Question

Consider a business model in which two products, X and Y are produced. There are 160 pounds of material and 120 hours of labor available. It requires 4 pounds of material and 2 hours of labor to produce one unit of X. It requires 4 pounds of material and 6 units of labor to produce one unit of Y.

The profit for X is $35 and the profit for Y is $55. The business needs to know how many units of each product to produce to maximize resources and maximize profits.

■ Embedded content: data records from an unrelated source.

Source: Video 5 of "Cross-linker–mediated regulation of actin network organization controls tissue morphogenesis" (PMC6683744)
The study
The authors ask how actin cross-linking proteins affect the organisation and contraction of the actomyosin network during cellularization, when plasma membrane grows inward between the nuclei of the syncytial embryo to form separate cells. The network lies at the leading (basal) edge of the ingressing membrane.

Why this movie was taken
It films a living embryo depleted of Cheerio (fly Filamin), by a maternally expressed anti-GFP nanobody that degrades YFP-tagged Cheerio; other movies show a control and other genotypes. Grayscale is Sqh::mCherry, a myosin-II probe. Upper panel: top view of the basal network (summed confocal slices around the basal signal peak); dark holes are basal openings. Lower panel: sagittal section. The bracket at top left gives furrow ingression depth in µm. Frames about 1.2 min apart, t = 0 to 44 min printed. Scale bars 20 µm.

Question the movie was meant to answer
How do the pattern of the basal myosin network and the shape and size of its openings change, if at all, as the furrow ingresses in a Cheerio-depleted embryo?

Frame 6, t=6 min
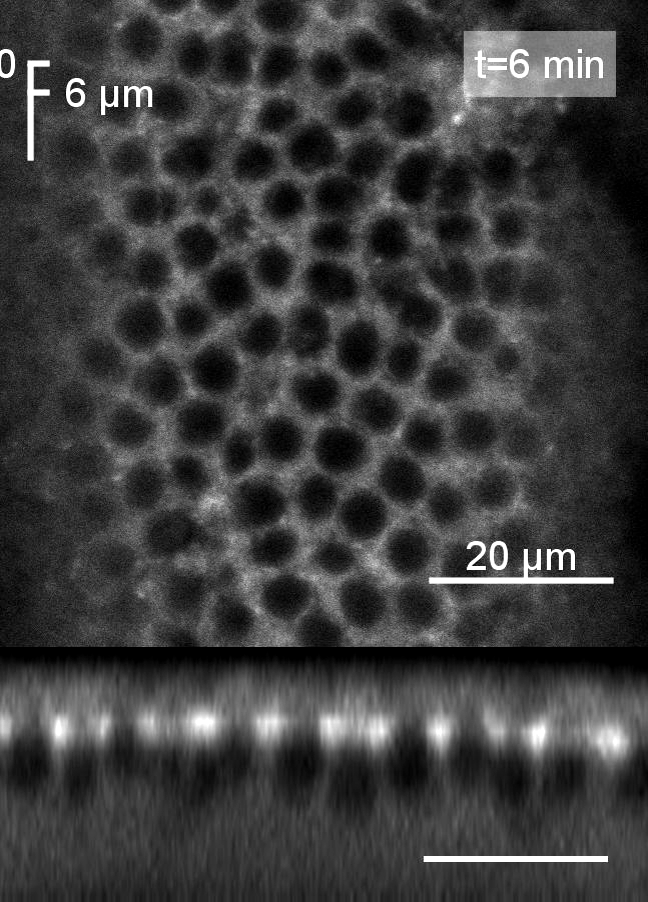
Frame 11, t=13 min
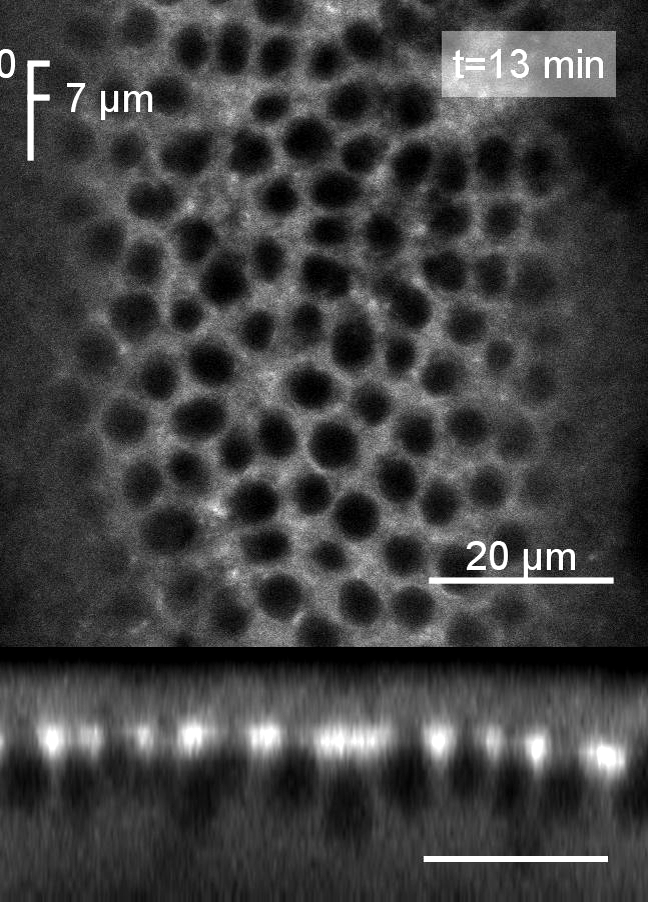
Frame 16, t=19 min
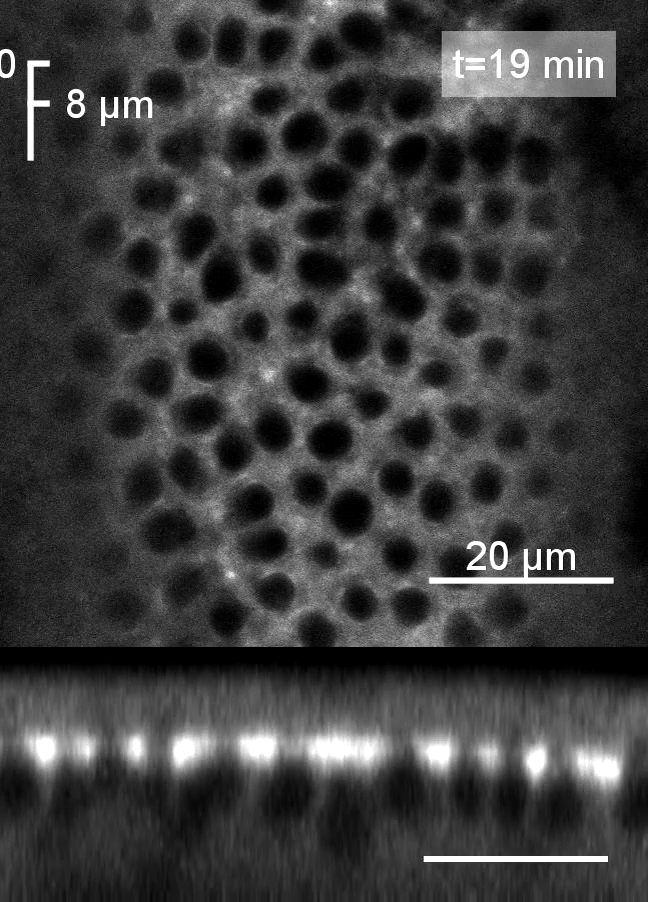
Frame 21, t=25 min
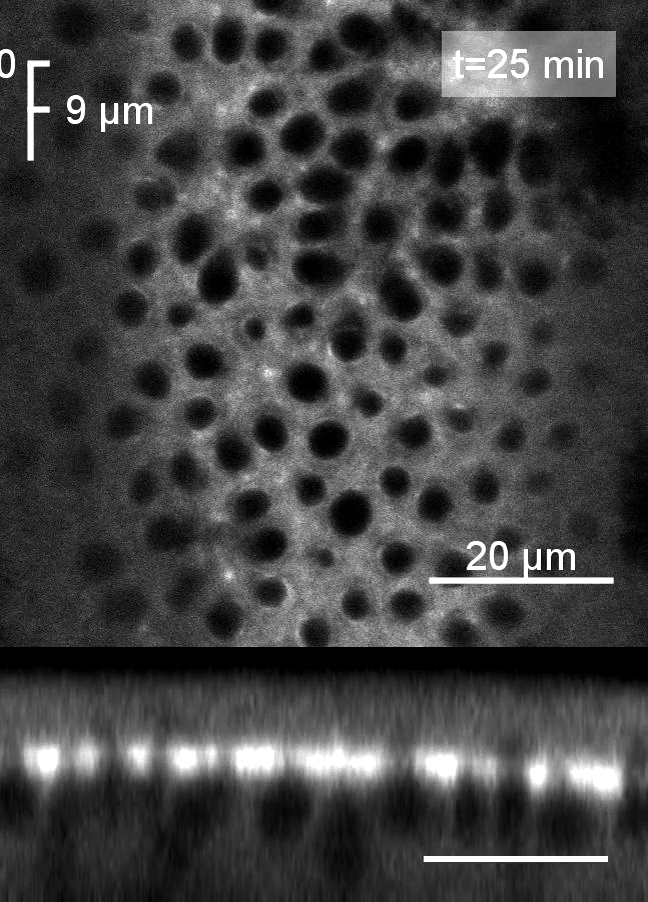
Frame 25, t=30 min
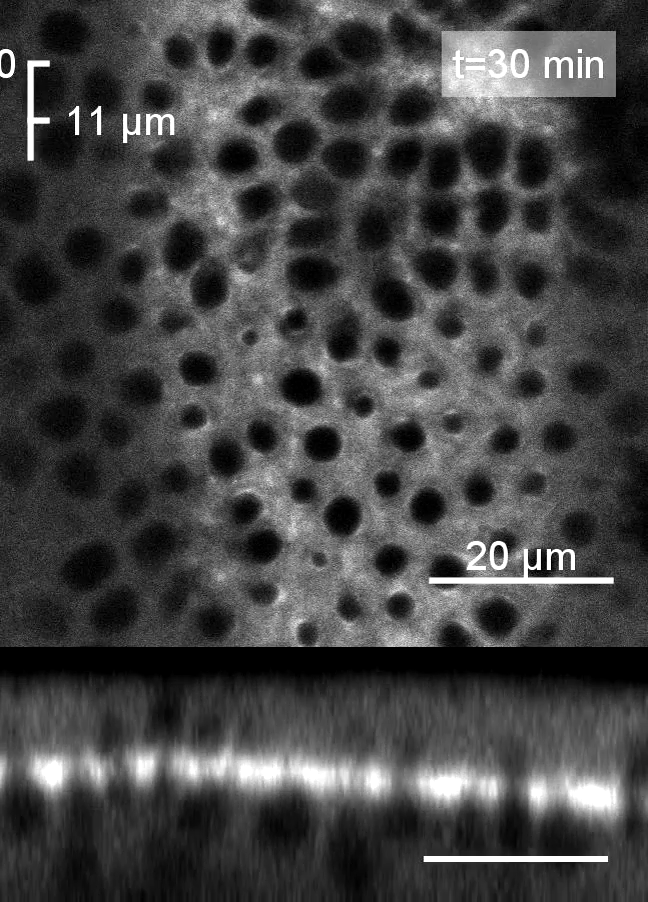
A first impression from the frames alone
Early-sealed cell base over an unusually deep dark body, with dark bodies still below the front late. Seen: an opening left of centre fills with Sqh by 13 min, above a dark body deeper than its neighbours. When other bodies stand above the front (33-42 min), part of the central section looks poor in dark bodies, and some dark bodies remain below the front. Inference: a base that seals before its nucleus passes could exclude that nucleus and leave an anucleate cell. The movie does not link the early deep body to a later one, and a faint body later appears close to the same section position, so the nucleus may have passed or an out-of-plane neighbour may be showing.

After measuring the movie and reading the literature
A dark body sinks beneath an early-closed cell base
In one filamin-depleted fly embryo, a forming cell base that was already partly filled at the first frame closed within about 13 minutes, and a dark, nucleus-like body beneath it sank inward faster than the membrane front; whether the cell ended up without a nucleus was not seen.

Three tests needed for the strong claim are missing: a DNA marker, earlier frames, and sight of the final cell. The movie therefore cannot show an anucleate cell, and none was verified.

What it shows is a link between its two panels. Myosin along the section's front matches a 4.5 um slab running down a column of the top view, r=0.86-0.94 in six of six time windows. On that map the early-closing opening lies over the deep dark body (x~356 against 345-362), and the two stay aligned to 30 min. The opening was already partly filled at the first frame (0.35, open neighbours about 0) and nearly full by 13 min. The body went from 12.1 to 19.5 um below the surface in 25 min while the front moved 5.1 to 8.8 um. Its lower edge is deeper too, which argues against glare. A body later seen above the front at the same section position coexists with it and fits a neighbouring open cell.

Several measurements cut against a simple story. At the first frame the body was barely deeper than several others (lower edge 8.7 against 8.3-8.4 um). By 30 min only 2 of 10 bodies had sunk 10 um or more below the front. Both had filled front above them from the start, but 4 of 6 bodies under filled front did not sink. A second opening that closes later drifts 2.6 um away from the body attributed to it, so it is a weak second case.

I favour a nucleus leaving the cortex with the network closing over it, about 50%; exclusion by premature constriction is about 35%. The order of events is untested.

Early closures were rare and roughly counted: 6 of 58 by tracker, 3 clear by eye, against 0 of 57 in the control, 0 of 62 in bnk and 1 of 60 (a track merge) in Fimbrin KD. One embryo per genotype cannot assign this to Filamin. Dark bodies below the front also occur under open rings in bnk and throughout the double mutant.

The source reports premature constriction in Cheerio KD and trapped nuclei in bnk; Figs 4P and 6C show Cheerio KD nuclei or dark bodies low or uneven. Fig 5 and the supplementary figure images were not opened. The nearest opened paper on nuclear loss is the heat-stress study; Graf mutants squeeze nuclei. What remains new is one registered example. Histone imaging from cycle 13 onward would settle it.

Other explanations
1. Premature closure excludes or pushes down a cortical nucleus (about 35%). For: constriction is premature in this genotype (Fig 4R), and the body becomes an outlier while the opening fills. Against: the opening was already abnormal at f1; 4 of 6 bodies under filled front stayed in place. Candidate opening n3 (Sqh 0.05 at f13 to 0.55 at f29) has a weak link: its map position (x~305 at f25) is 24 px (2.6 um) from the body attributed to it (x 281), and it is at the slab edge.
2. Myosin glare makes the body look deep (about 3%): the lower edge is about 4 um deeper too.
3. Yolk or vesicle (about 7%): early size and darkness resemble nuclei, but there is no DNA marker.
4. Nucleus passes late into a normal cell (about 5%): the later upper body coexists with the deep one and fits n2, but the deep body is not followed to the end.
5. Trailing halves of squeezed nuclei explain many OTHER late bodies below the front, as in bnk V3.

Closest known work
Nearest: PMC13197460 (passages opened): heat causes mitotic failure and DNA damage response; nuclei are 'kicked out' and cortical nuclei lost during cellularization. Same kind of outcome; cause differs and no filamin.
PMC6683744 (source, passages and figures opened): trapped or squeezed nuclei in bnk, front stalled above nuclei in the double mutant; Cheerio KD constricts early.
PMC8081525 (passages opened): Graf loss gives premature rings and bottleneck-shaped nuclei; whole-nucleus exclusion not in the passages read.
PMC6110771 (passages opened): nothing on nuclear loss found. PMC4825652, PMC13225219: abstract openings only.
Left as new: one Cheerio KD example of an early-closed base registered to a sinking body. Nuclear fallout itself is established knowledge.

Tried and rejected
Matching the section to a ROW of the top view gave inconsistent, chance-level fits; an initial narrow column search was ambiguous until offset and slab width were widened. Automated depth peaks include false peaks near the surface and panel bottom; seeded tracks were added, and track 4 jumped to body 3. Closure counts vary (4, 6 or 3 of 58) and are used only as a rough contrast. Dropped: the claim that sealing generally goes with sinking (4 of 6 bodies under filled front did not sink), the claim that the body was already clearly displaced at f1, and n3 as a firm second case.

Express your answer in (x = , y = )

Maximize Z = 35x + 55y

subject to:

4x + 4y = 160

2x + 6y = 120

Answer 1

The maximum profit is $1600 at x=30 and y=10.

Explanation:

Let x be the number of units of product X.

y be the number of units of product Y.

The profit for X is $35 and the profit for Y is $55.

Maximize
`Z = 35x + 55y` ..... (1)

It requires 4 pounds of material and 2 hours of labor to produce one unit of X. It requires 4 pounds of material and 6 units of labor to produce one unit of Y.

Total material = 4x+4y

Total labor = 2x+6y

There are 160 pounds of material and 120 hours of labor available.

`4x+4y\leq 160` .... (2)

`2x+6y\leq 120` ..... (3)

`x\geq 0,y\geq 0`

The related line of inequality (2) and (3) are solid line because the sign of equality "≤" contains all the point on line in the solution set.

Check the inequalities by (0,0).

`4(0)+4(0)\leq 160`

`0\leq 160`

This statement is true.

`2x+6y\leq 120`

`2(0)+6(0)\leq 120`

`0\leq 120`

It means shaded region of both inequalities contain (0,0).

The extreme points of common shaded region are (0,0), (0,20), (40,0) and (30,10).

At (0,0),

`Z = 35(0) + 55(0)=0`

At (0,20),

`Z = 35(0) + 55(20)=110`

At (40,0),

`Z = 35(40) + 55(0)=140`

At (30,10),

`Z = 35(30) + 55(10)=1600`

Therefore the maximum profit is $1600 at x=30 and y=10.